Recovering from CTRL+S in Putty

Every once in awhile, I'll press CTRL+S by accident while I'm inside a terminal window. For the longest time, this simple accidental keystroke meant I had reconnect to my Linux server, kill whatever program I was running, and then start it again. Eventually I got sick of this happening and decided to do what I should have done in the first place: Google It.

Apparently CTRL+S actually does XOFF, which means the terminal will accept key strokes but won't show the output of anything. It will appear as if your terminal is dead when it's really just waiting to be turned back on. The fix? Simply press CTRL+Q to turn flow-control on (XON). If you pressed a whole bunch of keys before pressing CTRL+Q, you'll see the output from those keystrokes.

In the Windows world, CTRL+S is used as the Save command. Over the years, I've developed the habit of pressing CTRL+S every few minutes while working on a document, simply because I've had too much work lost from stupid errors. Thankfully, this habit will no longer get in my way of working in the Linux world.

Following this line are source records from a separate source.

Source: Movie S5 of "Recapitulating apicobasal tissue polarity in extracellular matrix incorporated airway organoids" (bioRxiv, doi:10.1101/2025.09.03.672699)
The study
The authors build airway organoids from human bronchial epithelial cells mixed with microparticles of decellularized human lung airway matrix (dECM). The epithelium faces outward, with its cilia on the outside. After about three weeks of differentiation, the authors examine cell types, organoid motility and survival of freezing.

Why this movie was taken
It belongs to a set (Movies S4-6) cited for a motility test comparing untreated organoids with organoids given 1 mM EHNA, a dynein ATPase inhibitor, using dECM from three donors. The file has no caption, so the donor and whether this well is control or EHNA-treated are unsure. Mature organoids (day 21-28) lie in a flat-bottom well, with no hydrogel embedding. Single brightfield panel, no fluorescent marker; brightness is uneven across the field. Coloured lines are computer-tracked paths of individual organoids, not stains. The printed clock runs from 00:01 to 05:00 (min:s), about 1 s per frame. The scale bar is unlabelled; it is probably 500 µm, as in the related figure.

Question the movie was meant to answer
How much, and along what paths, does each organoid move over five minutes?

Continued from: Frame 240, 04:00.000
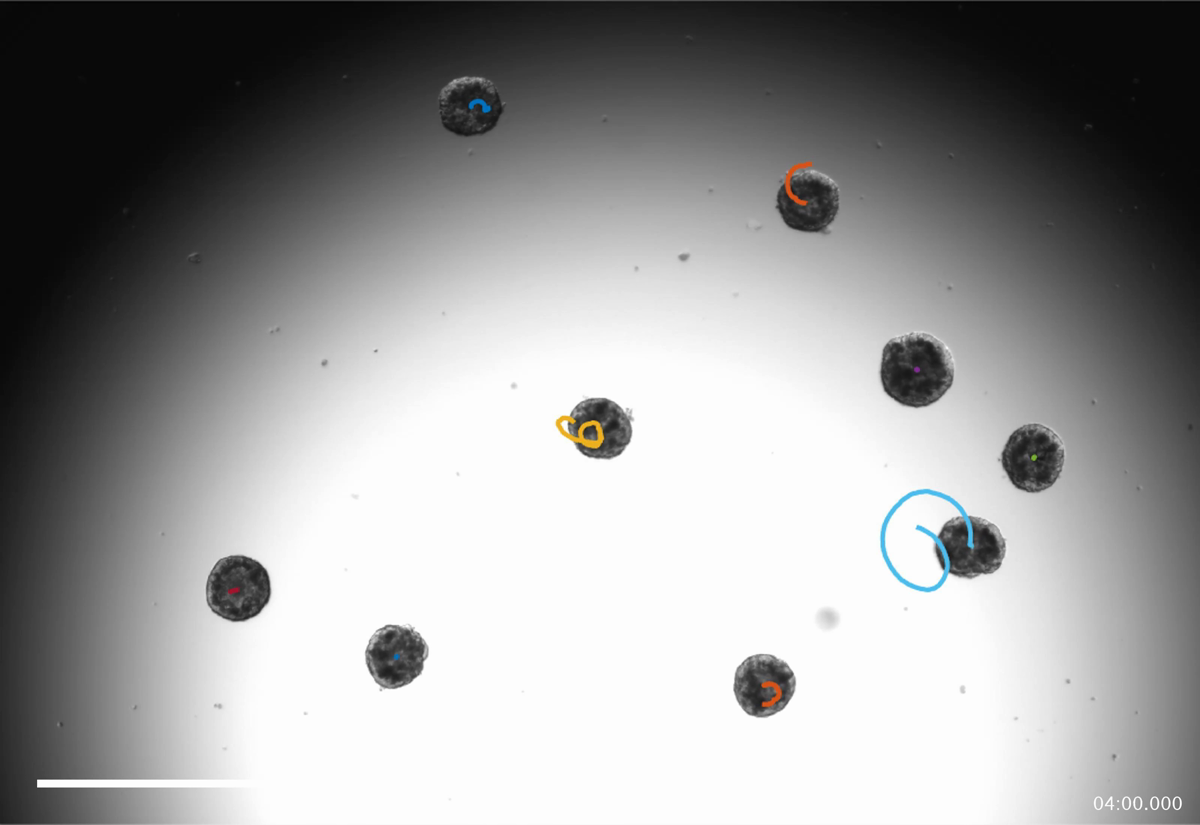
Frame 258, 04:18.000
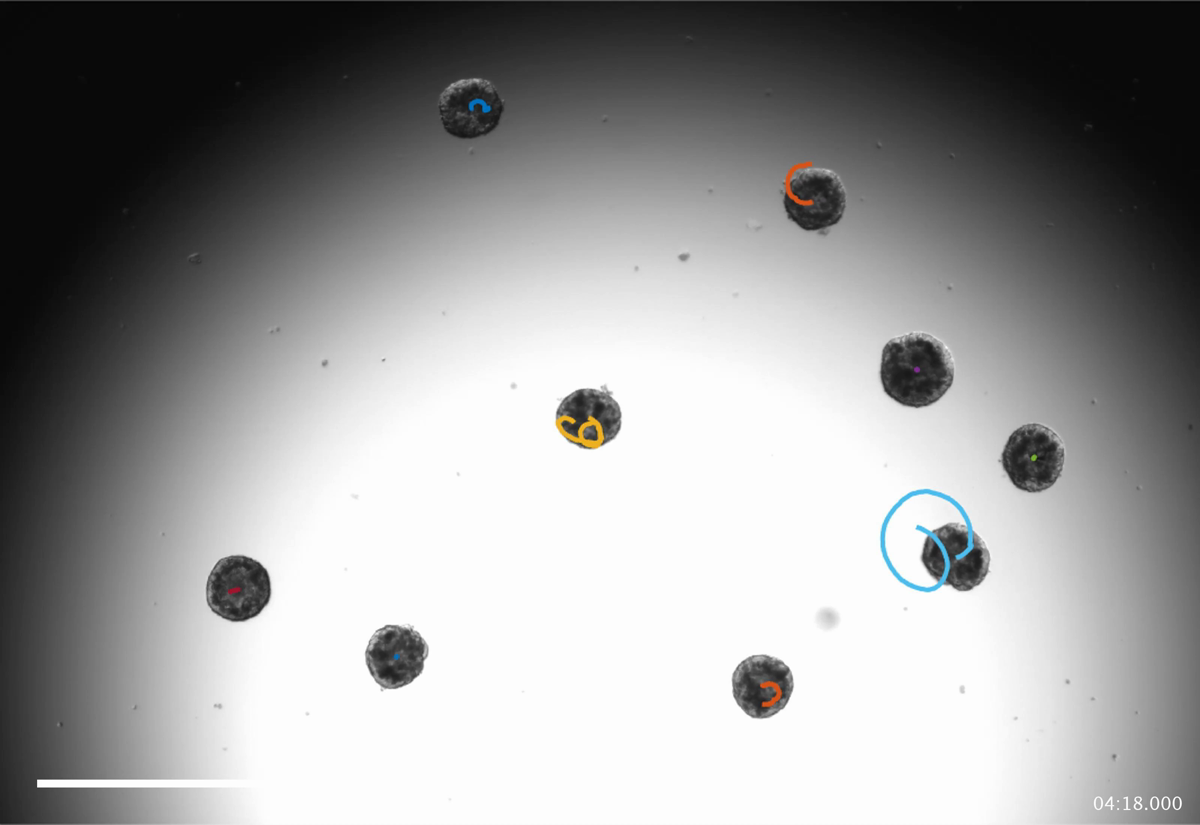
The fastest organoid leaves its lull and begins a second lap, so this pause too was reversible rather than lasting dynein failure. Its bulge swings clockwise from right to lower right, about a tenth of a turn, as its heading shifts from straight down to down-left. It covers about a quarter of a diameter in 18 seconds, the same orientation, heading and pace as around 00:59. This recurrence favours driving patches fixed in the epithelium. The left turn also runs against the upper-left loose particle, still drifting right and down.

The central organoid repeats its 02:20–02:40 course: its clump moves counterclockwise from upper right toward the top while its path bends up and left. It turns about a tenth of a circle, roughly half the earlier rate, so orientation predicts heading better than torque, perhaps because floor contact or beating strength varies.

The upper-right organoid still creeps right, now tipping slightly upward, which the particle's downward drift does not explain. The rest barely travel.

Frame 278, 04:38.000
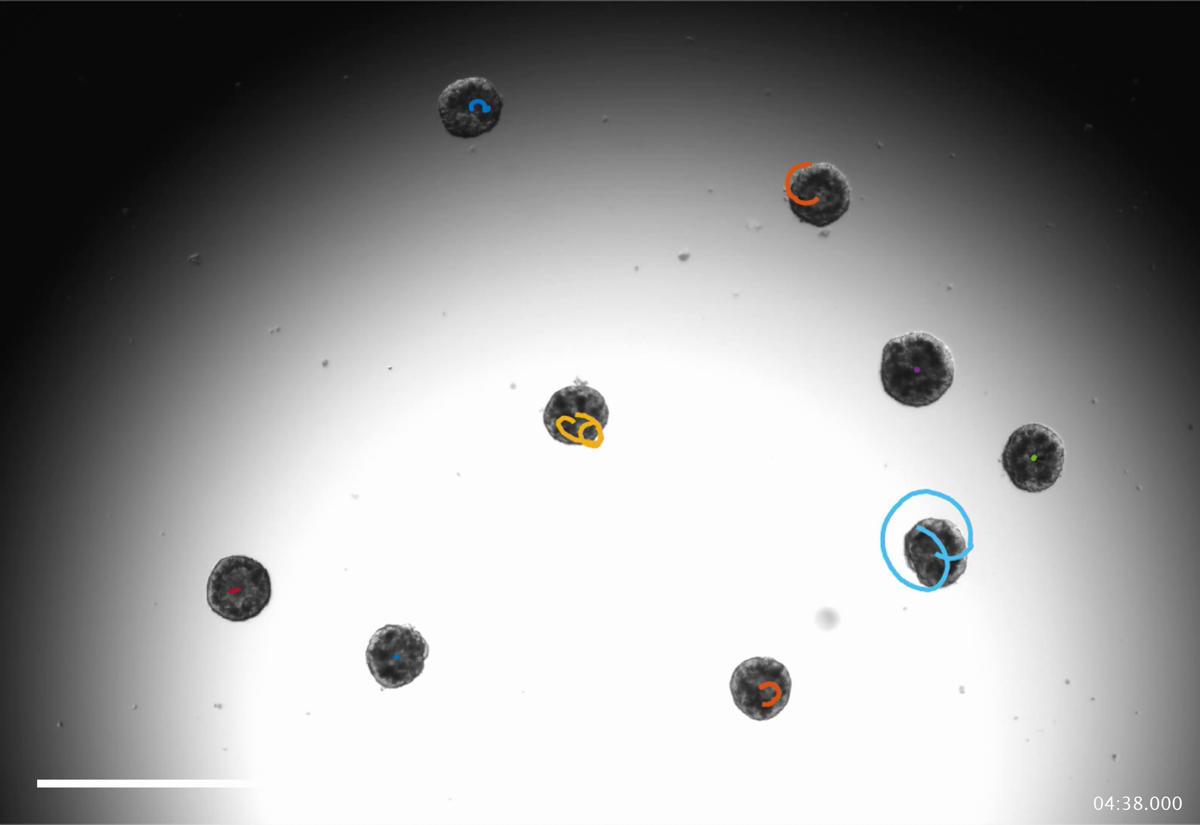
The two strongest movers both travel leftward, while the one loose particle still clearly drifting, to the upper left of the central organoid, goes right and down; this is further evidence that their cilia propel them. The fastest organoid repeats its 01:20–01:39 heading: its bulge swings clockwise from lower right toward the bottom as its course turns from down-left to left and slightly up. It covers about a third of a diameter in 20 seconds at a fairly steady pace, but cuts inside its first loop. Patches fixed in the epithelium may set the heading, while varying speed relative to spin, perhaps from floor contact or rolling, changes how tightly it circles.

The central organoid's clump nears the top, turning counterclockwise by only about a fifteenth of a circle as the body moves about a fifth of a diameter left and slightly up, almost opposite to that particle. Its torque has eased again without stopping travel.

The upper-right organoid creeps farther right and up, turning counterclockwise as its path does; the others scarcely travel.

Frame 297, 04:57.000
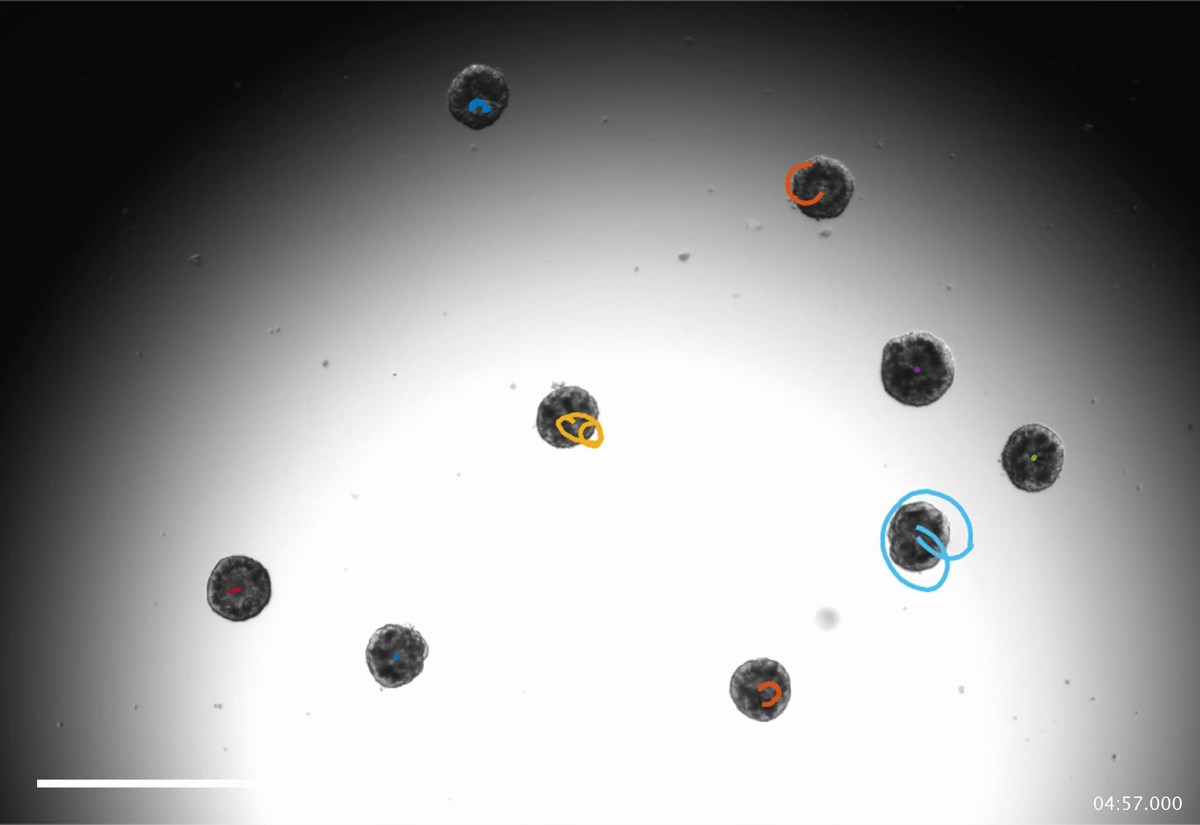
The topmost organoid suddenly breaks from near-rest, and it was already turning beforehand, so its cilia were probably working without carrying it anywhere. From about 04:30 it rotates slowly counterclockwise almost in place until about 04:51, then moves right and up by about a fifth of a diameter in six seconds, briefly outpacing the fastest organoid and spinning about twice as fast as before. Nearby debris stays put, so a shared flow does not explain the burst. Release from a sticking point on the floor would raise travel and spin together and is a good candidate; a roll that redirects ciliary thrust is another.

The fastest organoid covers over a third of a diameter up and left, its bulge swinging clockwise from the bottom toward the lower left, the pairing seen around 01:54. It ends close to its starting point after five or so diameters of path, so net displacement would badly understate its dynein-driven work.

The central organoid turns and drifts left only slowly, while the upper-right one creeps up. Sustained propulsion argues against complete dynein block, but the treatment remains unsettled.

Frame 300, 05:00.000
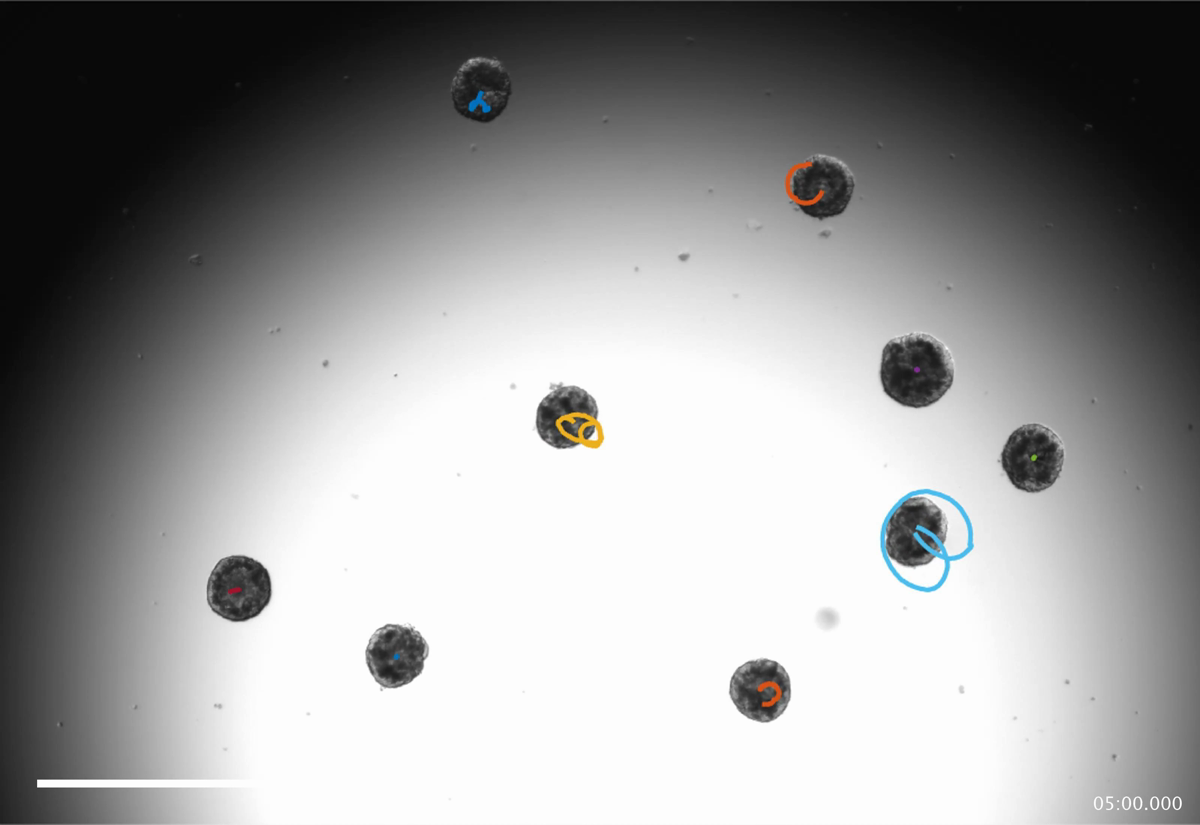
The topmost organoid is being propelled continuously rather than simply jerked free. It moves mostly up and slightly right by about an eighth of a diameter in three seconds, close to its pace in the last interval and faster than any other organoid, while still turning counterclockwise. For a body this small and slow, viscosity should stop motion almost as soon as force ends, so floor release may have started the burst but ciliary thrust probably sustains it. Nearby debris stays put, again arguing against shared flow.

The fastest organoid over the whole movie advances less, almost straight up, while the central and upper-right organoids barely move and the remaining five stay still.

Over five minutes, two organoids traced repeated loops, two drew short arcs, one burst away late and four hardly travelled. Turning sorts them in the same way: the first five all spun, by more than half a turn each, while the other four rotated little or not at all. Fixed ciliary patches and changing floor contact could explain this range. Dynein is probably active in the five that turn, but only comparison with a matched well could show any EHNA effect.

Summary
These apical-out airway organoids are probably propelled by ATP-driven dynein in multiciliated cells on their outer surface, although no cilia are resolved. Patches fixed in the epithelium would give each body its own thrust and torque. The fastest organoid curved clockwise, turning about 1.6 times; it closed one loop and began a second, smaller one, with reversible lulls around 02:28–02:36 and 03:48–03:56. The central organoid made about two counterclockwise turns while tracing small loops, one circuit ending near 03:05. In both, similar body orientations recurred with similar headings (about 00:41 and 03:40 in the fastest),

Update: A commenter suggested a way to disable CTRL+S from sending XOFF altogether:

add this to your .bashrc (man stty for more options):
stty ixany
stty ixoff -ixon

Update: A commenter provided a tip for making CTRL+S actually save the file in Putty'd VIM.

Putty Tray

I've switched from using the basic Putty to using a customized version called Putty Tray. Why? Because Putty Tray allows me to click on URLs! This is extremely useful while using naim, the console based Linux messaging client I use in conjunction with Bitlbee (I use Bitlbee to communicate on GoogleTalk through IRC).

Finally, no more selecting, clicking, and then pasting URLs into a new Firefox tab!